By transforming UI interaction patterns into 812/814 and routing them through 318 to 324/326 to 320 to 322, the embodiment preserves assistance quality even without gaze, while maintaining the same gating, thresholds, and cool-down logic used for camera-based operation.

FIG. 9 illustrates data handling and governance across a device domain, a server domain, and external services. The design enforces that only derived features (not raw video) leave the device, and that all third-party access is mediated by server-side policy, minimization, and tenant controls.

A consent UI 902 surfaces user and tenant choices (camera permission, logging of derived features, personalization, and use of external sources). Gaze estimation runs on-device (906) and produces feature streams; raw frames are discarded at 334 (a terminal sink with no outbound connections). When derived features are transmitted, they traverse secure transport in the server domain (see 912) rather than contacting external services directly.

The policy engine 904 applies consent and tenant policy to inbound data and to downstream processing. Data in transit are protected by transport security 912 (e.g., TLS); accepted records are written to the interaction data store 914. A retention TTL 916 imposes time-bounded storage. Tenant isolation 920 scopes data and control paths per tenant and feeds controls to audit logging 922 and to data minimization 926 (and may also constrain access to 914 in some embodiments).
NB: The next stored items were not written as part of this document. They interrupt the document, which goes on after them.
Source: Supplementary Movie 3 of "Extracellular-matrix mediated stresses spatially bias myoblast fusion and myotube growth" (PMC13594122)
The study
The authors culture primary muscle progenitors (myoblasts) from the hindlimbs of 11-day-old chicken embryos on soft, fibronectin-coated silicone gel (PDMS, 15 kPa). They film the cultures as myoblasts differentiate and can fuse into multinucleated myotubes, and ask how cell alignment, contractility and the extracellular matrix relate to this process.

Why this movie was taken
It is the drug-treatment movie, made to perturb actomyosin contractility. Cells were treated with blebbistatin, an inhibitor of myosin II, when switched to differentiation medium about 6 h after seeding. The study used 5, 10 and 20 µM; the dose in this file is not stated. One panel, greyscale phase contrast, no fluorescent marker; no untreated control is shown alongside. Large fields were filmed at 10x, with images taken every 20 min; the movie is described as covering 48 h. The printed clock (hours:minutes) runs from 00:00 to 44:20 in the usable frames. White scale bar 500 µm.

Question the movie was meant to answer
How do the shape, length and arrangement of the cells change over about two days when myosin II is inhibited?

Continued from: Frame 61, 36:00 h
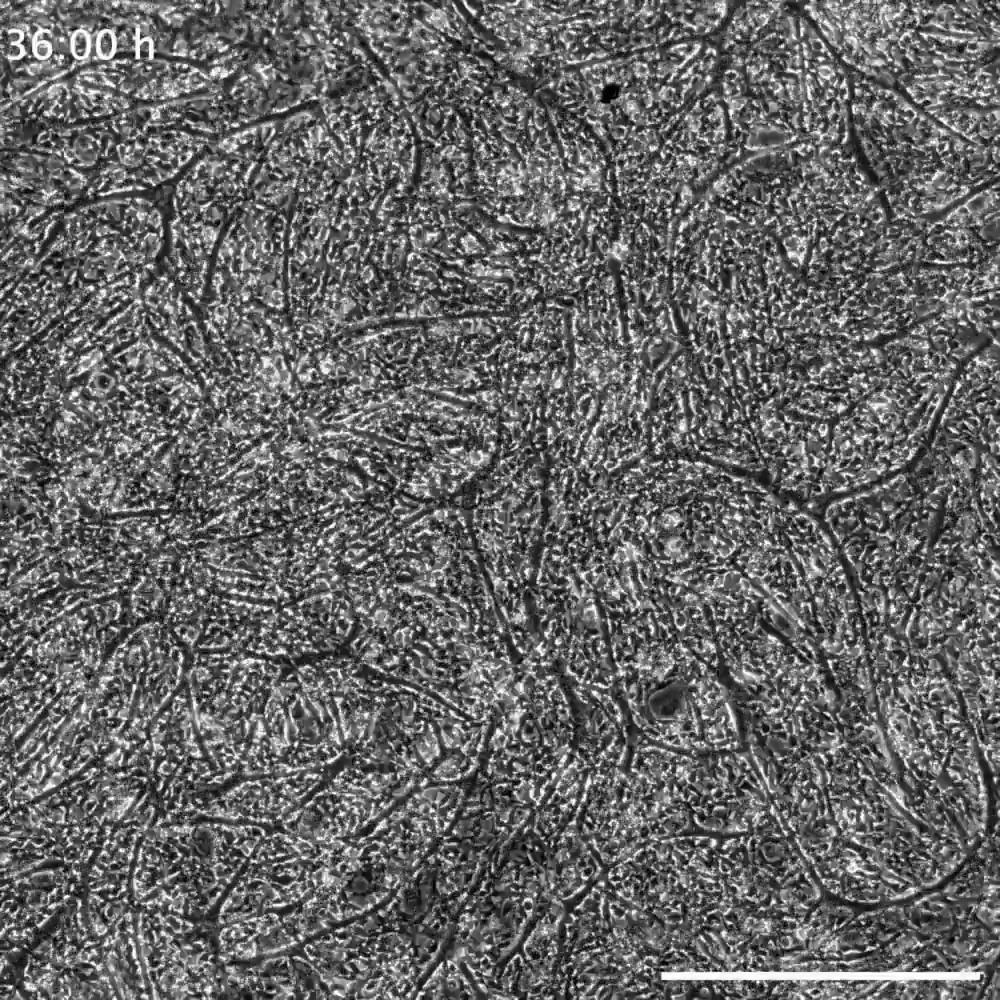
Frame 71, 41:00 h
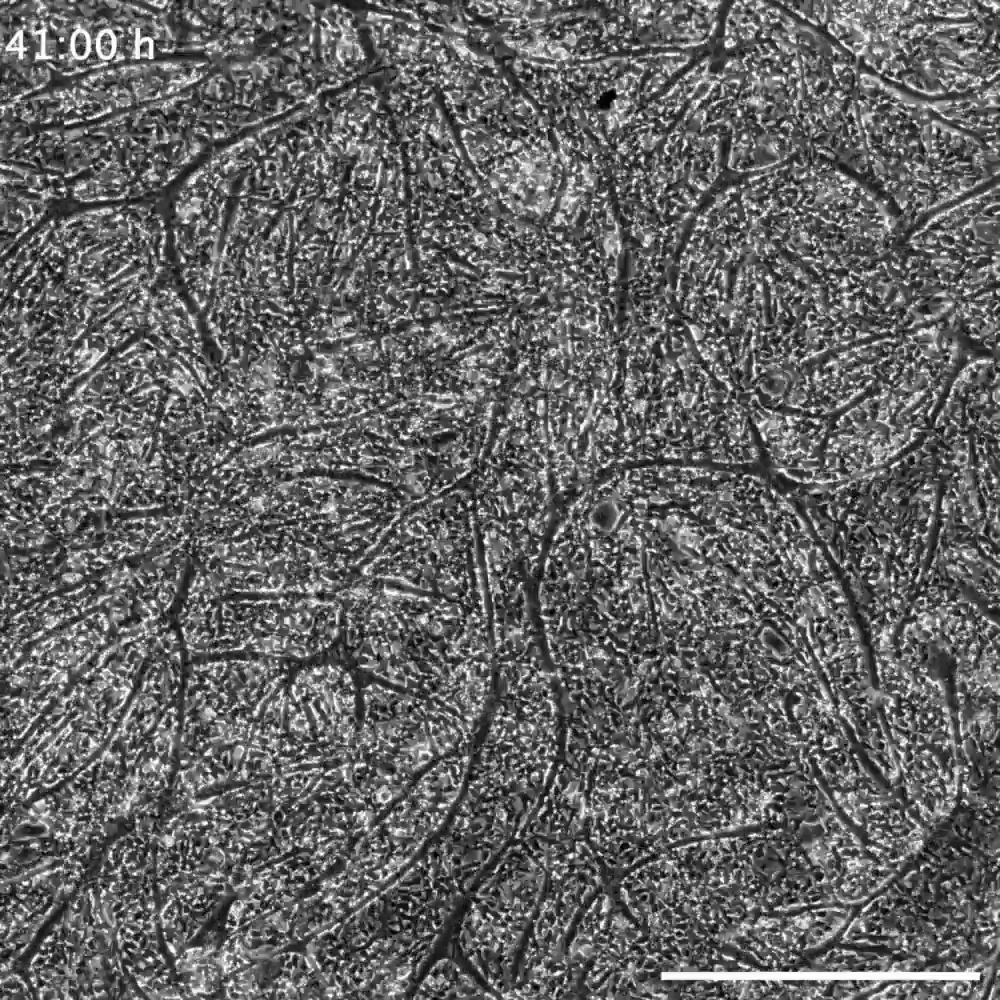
The early myotubes are joining into a sparse branched network, but part of it is lost in a wave. Left of the Y, an arm extends and meets a descending central strand, giving a curved path of roughly 1 mm by 41:00. The upper-left junction thickens and lengthens an arm, as expected from continued recruitment and tube-to-tube fusion, though contact alone could look similar.

In the lower right, an H-shaped set of linked strands turns phase-bright step by step. The right limb and cross-link brighten by 36:40, the foot of the left limb by 37:00, and the brightness then climbs that limb until 38:00, roughly 500 µm along the strands in about 80 minutes. The right side has already gone by 38:00 and the last upper part by 39:00, leaving short cells. This was probably myotube death or collapse and detachment. Passage across the link suggests injury spreading through shared cytoplasm, or one collapsing strand pulling the next loose; it does not prove fusion. The adjoining curved strand outlasts it, so the 700 µm path seen at 36:00 was probably not one syncytium.

Neighbouring cells remain attached, arguing against sheet-wide failure. Fragile junctions, residual contraction or drug-related stress could contribute; the cause is unknown. The surviving tubes still lack a common axis.

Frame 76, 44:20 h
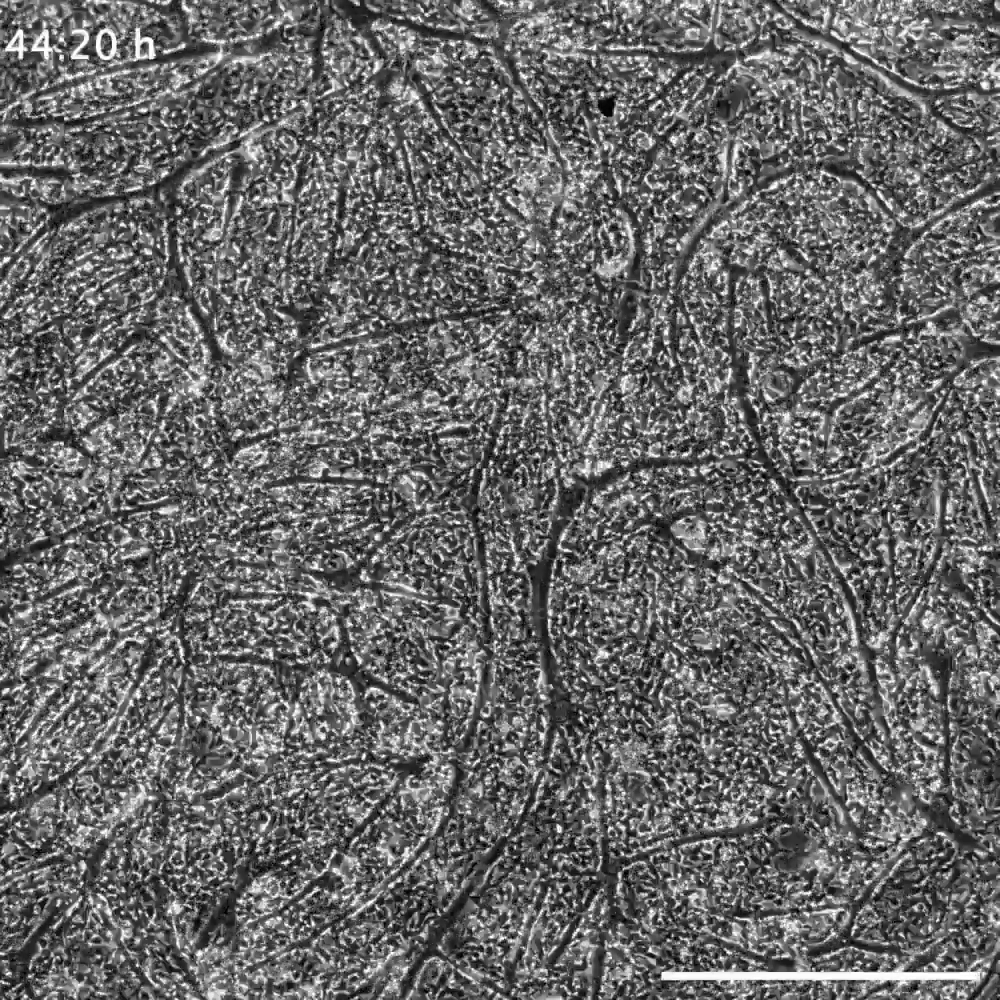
The early myotubes are now reshaping their network more than enlarging it, joining at some places and parting at others. The upper arm of the Y loses its link to the arc above it by about 41:40. By about 43:20 it runs almost straight up, in line with the descending arm, as a smooth path of roughly 800 µm. Its new upper part follows short strands that already lay inside the arc at 41:00, so the arm has probably joined them end to end; residual tension may have helped to straighten it. The broad junction slims, and the side arm narrows where it meets this path. Meanwhile the arc closes a gap at its crown and becomes continuous by 42:40, probably by end-to-end joining too.

Because a link can separate cleanly, some apparent branches were probably adhesions without shared cytoplasm. The upper-left junction's right arm also thins, so growth is not uniform.

By 44 hours, myotube-like cells have formed despite myosin II inhibition, but they remain branched, curved and without a common axis among many short cells. In the study's untreated culture at this clock time, long cells lie parallel in bands several hundred micrometres wide, with local alignment about twice as strong. That points to the drug, but starting density differs, so its share in the disorder is not measured.

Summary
Myoblasts crawl, align with neighbours and fuse into myotubes. Myosin II normally tensions them, retracts their tails and loads the matrix. Here, with myosin II inhibited, a dense sheet of short spindles began with local alignment in patches of up to a few hundred micrometres (00:00). By 06:00–12:20 the cells looked stubbier, nearly closed the sheet and were less aligned. Until about 23:00 cells kept changing places and short files came and went, but local directions drifted only slowly: over about 80 µm they correlated at 0.70 with the start at 12:20 and 0.56 at 23:00. Crowding probably preserved direction, while weak pulling did not strengthen it.

From about 25–26 h, long smooth cells appeared, reaching 100–250 µm by 28:20 and 200–300 µm by 30:00. These are probably early myotubes, though nuclei and membrane fusion cannot be seen. By 36:00 they thickened and met at wide angles, forming branches. One linked group was lost in sequence between 36:40 and 39:00, while other links joined or parted. At 44:20 long, curved, branched tubes crossed a sheet still full of short cells.

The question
Cells shortened and lost about a quarter of their local alignment (00:00 versus 12:20), then a subset elongated from about 25 h (28:20, 36:00), ending as branched paths of up to about 1 mm (41:00, 44:20). Some neighbouring tubes run parallel, notably in the lower left at 44:20, but no common axis spans the field. Elongation therefore did not require sheet-wide alignment here. Short cells are hard to measure in the packed sheet, and a continuous path need not be one cell. In the study's untreated culture, alignment rose strongly from about 19 to 38 h, and long cells filled parallel bands several hundred micrometres wide; at about 44 h its local alignment was roughly twice that seen here. This suggests that myosin II activity helps cells extend local order. The untreated culture began much sparser, and without a stated dose or myosin readout the drug's share in curvature and branching is not measured.

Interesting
Local direction outlived the arrangement of the cells. By 36:00 strands typically lay 27° from the direction their patch had at 23:00, against 45° by chance. Tubes may inherit direction from the sheet, or from matrix laid down along it. I am fairly sure of the persistence, unsure of its carrier. Imaging fibronectin while tracking cells would test this.

An H-shaped set of strands turned phase-bright from its right limb and cross-link to its left limb, over about 80 minutes, then vanished (36:40–39:00). Injury may spread through shared cytoplasm, or one collapsing strand may pull the next loose. The sequence is clear, the cause uncertain. Calcium and death reporters, dye transfer across junctions and traction imaging could separate these.

Elongation began only after about a day. Untreated cells also became long and parallel between roughly 23 and 38 h, so a normal differentiation schedule is plausible, though the clocks may not start at the same stage. A drug delay, or recovery as light-sensitive blebbistatin (PMC4886532) lost activity, is not excluded. Density-matched untreated cultures, a photostable analogue, and timed myogenin and myosin heavy chain staining would help.

Before any external retrieval or enrichment, entries from 914 are processed by data minimization 926 to remove or aggregate fields (e.g., store counters or anonymized aggregates only). Data-subject requests and privacy actions (export/erase) arrive via 928 and are applied to 914 under tenant policy and audit (922).

Outbound access is performed only through scoped connectors 924, which enforce tenant/user scopes and credentials. When permitted, 924 calls external APIs and data sources 170 to obtain domain glossaries, examples, or enterprise knowledge used in assistance previews (see FIG. 5). A privacy dashboard 930 (e.g., an admin portal) can initiate or relay data-subject requests to 928 and adjust connector scopes; changes take effect server-side and are audited at 922. No user content flows from 924 back to 930; the dashboard reflects status only.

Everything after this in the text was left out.